Blaze Island

A climate scientist whose career was destroyed by climate change deniers, Milan Wells has fled to a remote island with his daughter, desperate to protect her from the world's worsening weather.
Bremen Book Club, January 2020
Bremen Book Club, January 2020
A Category Five hurricane sweeps up the eastern seaboard of North America, leaving devastation in its wake, its outer wings brushing over tiny Blaze Island. During this wild night, a stranger washes up on the doorstep of the isolated house where Wells lives with his daughter Miranda. 

Seemingly safe in her father's realm, Miranda walks the island's rocky shores, helping her father with his daily weather records. But the stranger's arrival breaks open Miranda's world, stirs up memories of events of long ago and compels her to wonder what her father is up to with his mysterious weather experiments. In the aftermath of the storm, she finds herself in a world altered so quickly that she hardly knows what has happened or what the unpredictable future will bring. (Publisher)

Bremen FMS Book Club: 30 Dec 2020 (virtual meeting)

Some issues and further reading discussed:

We talked about climate scientists who have been driven to become activists--something of an oxymoron for a scientist! One example is  Peter Kalmus, who went off the grid with his family and has written about this experience. His twitter handle is @ClimateHuman. His book about the transformation, Being the Change: Live Well and Spark a Climate Revolution is available from bookstores or can be read online on his website.
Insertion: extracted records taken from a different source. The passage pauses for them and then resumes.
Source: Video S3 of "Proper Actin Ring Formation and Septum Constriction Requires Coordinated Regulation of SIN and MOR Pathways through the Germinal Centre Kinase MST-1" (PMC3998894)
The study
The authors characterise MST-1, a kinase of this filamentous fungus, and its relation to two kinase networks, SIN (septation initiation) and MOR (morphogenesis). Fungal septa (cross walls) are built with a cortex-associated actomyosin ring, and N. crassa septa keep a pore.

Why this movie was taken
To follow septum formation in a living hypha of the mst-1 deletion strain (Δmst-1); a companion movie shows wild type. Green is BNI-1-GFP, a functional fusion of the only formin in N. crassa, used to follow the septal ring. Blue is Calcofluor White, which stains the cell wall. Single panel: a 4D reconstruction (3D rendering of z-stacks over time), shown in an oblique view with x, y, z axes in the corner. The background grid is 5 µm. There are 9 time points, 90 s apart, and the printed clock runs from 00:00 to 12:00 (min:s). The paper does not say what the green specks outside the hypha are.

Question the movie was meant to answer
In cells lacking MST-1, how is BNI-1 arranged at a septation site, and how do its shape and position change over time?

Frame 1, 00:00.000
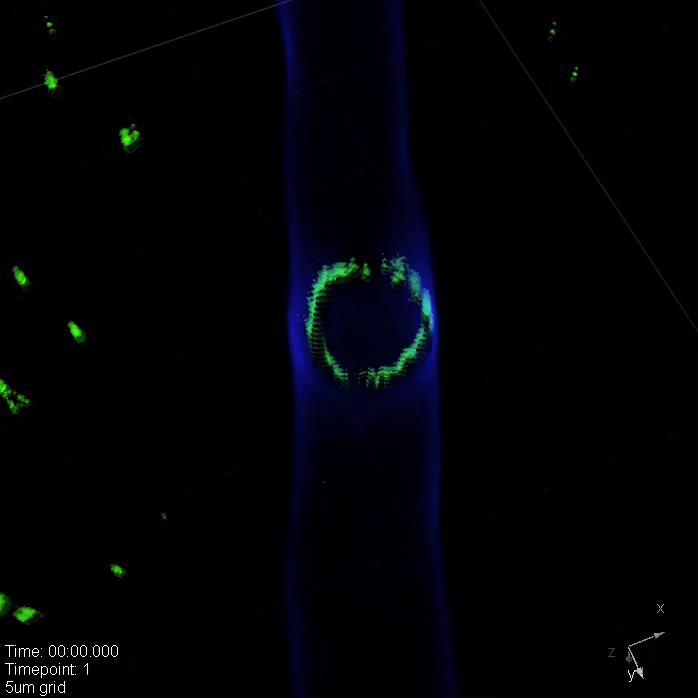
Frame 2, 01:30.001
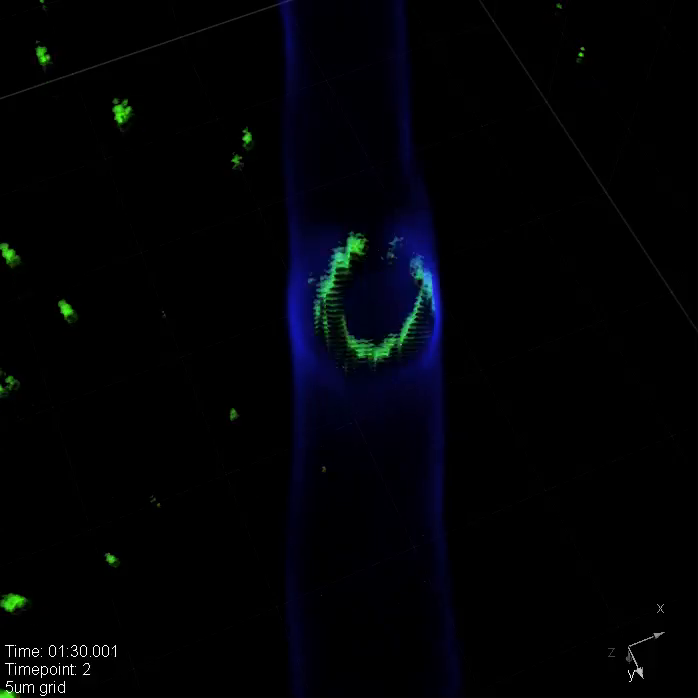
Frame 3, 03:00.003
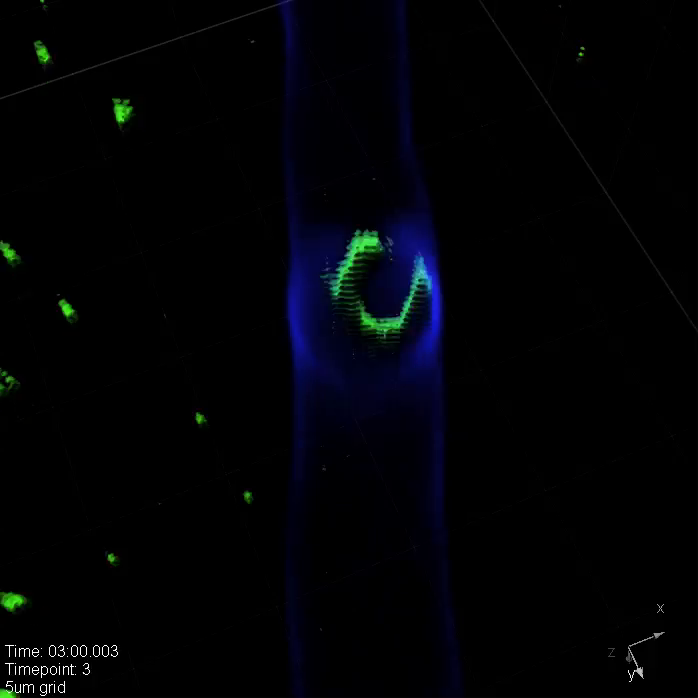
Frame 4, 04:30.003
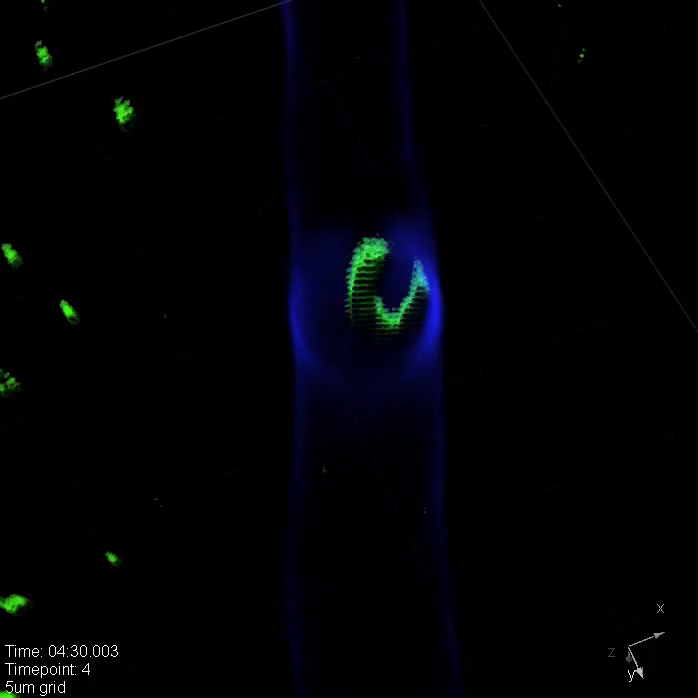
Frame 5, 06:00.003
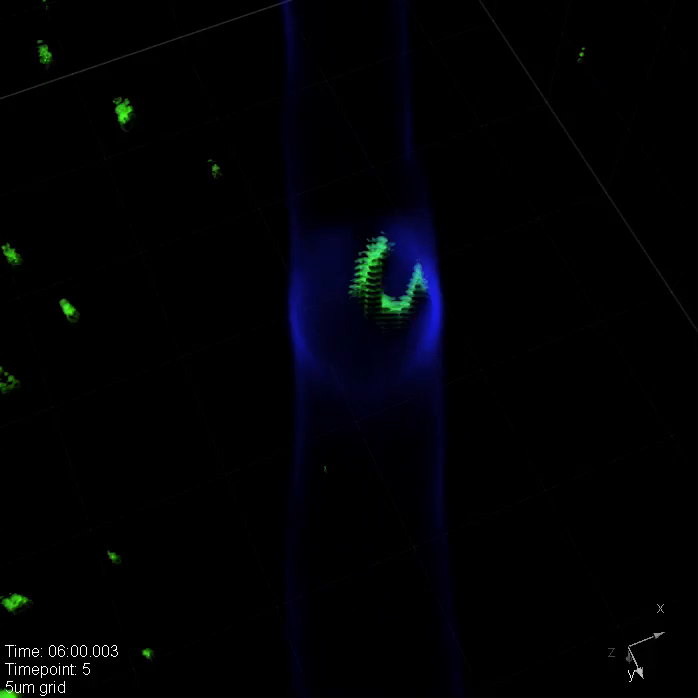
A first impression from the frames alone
The array collapses toward its own gap, as a tensed open arc would. Frames: at 00:00 BNI-1 spans nearly the whole hyphal width, with a gap and overlapping arcs on the far face toward the later stationary arm. From 01:30 to 06:00 the free flank and near curve move inward. Allowing for speck drift, the far limit of the array hardly moves until about 06:00, and the arm stays by the side wall. The array therefore closes toward the quadrant where it was already interrupted. Inference: a closed ring under tension shrinks toward its centre, but an open contractile arc held at both ends straightens toward the line joining them. One early closure defect could then explain both the horseshoe shape and the off-centre constriction, without a separate centring mechanism that depends on MST-1. The notes treat these as two features and invoke uneven anchoring or uneven wall synthesis.

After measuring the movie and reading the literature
Open fungal division ring closes toward its gap
In one filmed fungal cell lacking the kinase MST-1, the ring of formin that builds a cross wall stays open on one side and closes off-centre toward that side, but whether the opening causes the shift is untested.

A fungal cross wall is laid down behind a contracting ring. In wild-type Neurospora the ring closes near the middle, leaving a central pore. In this Δmst-1 hypha the formin BNI-1 forms a horseshoe that closes off-centre. The first reader proposed that the two defects are one: an open arc under tension pulls toward its own gap. That cause was not testable here: it needs many face-on septa or a cut ring, and this paper's movies offer one event in which gap and closure can both be followed.

The movement is seen in that one event. Taking the first ring as the cortex, the centroid of the array shifts from 0.01 to 0.49 of the hyphal radius by 06:00, toward 40-53 degrees. The left and near sides travel most of a radius; the right and far sides hardly move. The lasting gap lies between them, at about 42-92 degrees at 01:30. Drift is negligible from 01:30 to 06:00. A comparable measure on one wild-type ring gives 0.07-0.17. Meanwhile both limits of the array stay within a few pixels while its length halves.

Several measurements speak against the causal reading. At 00:00 the ring is nearly closed, with two small breaks on opposite faces; the near one, at least as wide, heals by the next frame. The wild-type ring also shows small breaks, and its slight drift does not follow them. Dim BNI-1 remains inside the gap for two frames, and the main left tip travels along the far face. The drift direction itself rotates from about 74 to 34 degrees. The array becomes a U and then a V, and fades at 0.4-0.5 radius without reaching the chord. A quadrant that simply does not ingress would give the same fixed limits and drift.

Other material is mixed. One face-on actin still in Fig 3C is C-shaped, with its hole nearer the weak side, which agrees. In Video S4 one of three completed septa closes clearly off-centre, toward a wall bearing a longitudinal BNI-1 band, which favours a cable or spiral joining there. A ring turning off into a spiral would also look gapped.

The paper already says that open, asymmetric rings 'led to acentric constriction', counts 38 of 47 events as asymmetric, and prints this event in Fig 3A. It does not state the direction or discuss tension. The zebrafish work on loose-ended bands is the nearest mechanical study opened.

Verdict: closure toward the lasting gap is seen in 1 of 1 testable event, with a corrected starting state. The link between openness and off-centre closure is the authors' own; the arc-tension mechanism is untested.

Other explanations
1. Tensed open arc held at both ends, shortening toward the chord (the reader's mechanism). For: limits nearly fixed and arc shortening in f2-f5; arc/chord 11.5 to 5.0, and 2.8 by f7. Against: a quadrant that simply fails to ingress gives the same numbers; the main left tip travels; the array becomes a U, then a V, and fades without flattening; the remnant stops short of the chord and the limits withdraw after 06:00; no force measured. About 15%.
2. Tether to a cortical cable or spiral on one side. For: in S4 the third septum closes toward the wall with a longitudinal BNI-1 band (remaining BNI-1 at 314-357, walls about 270 and 362, offset about 0.4 half-widths; late dense part 316-343, about 0.3). Fig 3B and S7 show cables and spirals. Against: 1 septum; no cable resolvable at the S3 ring, though right-hand arcs look doubled in f1. About 20%; overlaps the best explanation, because a spiral's turn-off would look like a gap.
3. Uneven wall synthesis first, ring following. For: bright Calcofluor right and upper right. Against: the wall is bright where the ring does not move, and rendering hides wall behind green. About 5%.
4. Gap is depth loss, stack clipping or display threshold. For: dim patches in the gap; the near break vanished in one frame; wild type shows low bins. Against: the far-left part at similar depth stays bright; the mutant gap lasts from f2 onward in one quadrant. About 5% for the off-centre closure, but about 25% that BNI-1 is weak rather than absent in the gap.

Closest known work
Nearest, opened: PMC3998894 (source): same event, same claim that open rings lead to acentric closure. What is left as new is only the direction (toward the lasting gap, 1 of 1 event) and the unproven arc mechanics. PMC4011870 (Neurospora septal actomyosin tangle, opened by keyword): wild-type tangle condensing to a ring; the only hit was helical filaments, nothing on gaps or off-centre closure. PMC12916326 (zebrafish unilateral cytokinesis, opened by keyword): a partial contractile band with loose ends must be anchored along its length or it collapses; same physical question, different cell, anchored via cytoplasm and microtubules. PMC10709429 and PMC12013513 (C. elegans asymmetric or unilateral closure, abstracts only): attributed to suppressed cortical flow and to anillin, not to a gap. PMC4149541 (Ashbya Agrho5, abstract only): defective septal actin rings. No paper found correlating gap angle with closure direction; the search matches titles and abstracts only.

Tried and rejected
Drift as cause of the displacement: rejected for f2-f5 (within 3 px), while centroid r rises 0.08 to 0.49. Saturation: none of note. Threshold dependence: direction and gap survive thresholds 25-80, except f3 at 25, where a stray speck spoils the hull. The comparable measure on wild type S2 (threshold 45, green>blue filter, rim removed after f3, so not identical): r 0.07-0.17 after f1, with low bins that its drift does not follow. First-frame gap as predictor: not accepted, since the opposite break is at least as wide. S6 (edge-on Lifeact) and S7 (small, oblique spirals): no gap direction obtainable. S4 single plane: eccentricity measurable, gap not; septa 1 and 2 end nearer the middle (last BNI-1 about 294-317 and 309-331), septum 3 off-centre, septum 4 unfinished.

Michael Mann is the geophysicist at Penn State University responsible for the so-called “hockey stick” graph in 1999 that was so controversial in the U.S. He turned to science communication and outright activism after that experience and has written widely about it, most recently in his 2021 book The New Climate War which documents the thirty year history of the oil companies’ public misinformation campaign in the U.S.--the same one that the geochemist Tina is confronted with in 1984 in Gaines’s 2001 novel Carbon Dreams, which the book club discussed in 2016.  His twitter handle is @MichaelEMann

Thinking of how quickly a global research effort has produced viable vaccines for the pandemic, Heather asked whether we see hope for mediating climate change. The meteorologist, journalist, and activist Eric Holthaus has recently written a book on the topic: The Future Earth: A Radical Vision for What's Possible in the Age of Warming. His twitter handle is @EricHolthaus

The Project Drawdown website also assembles information on climate change “solutions” research.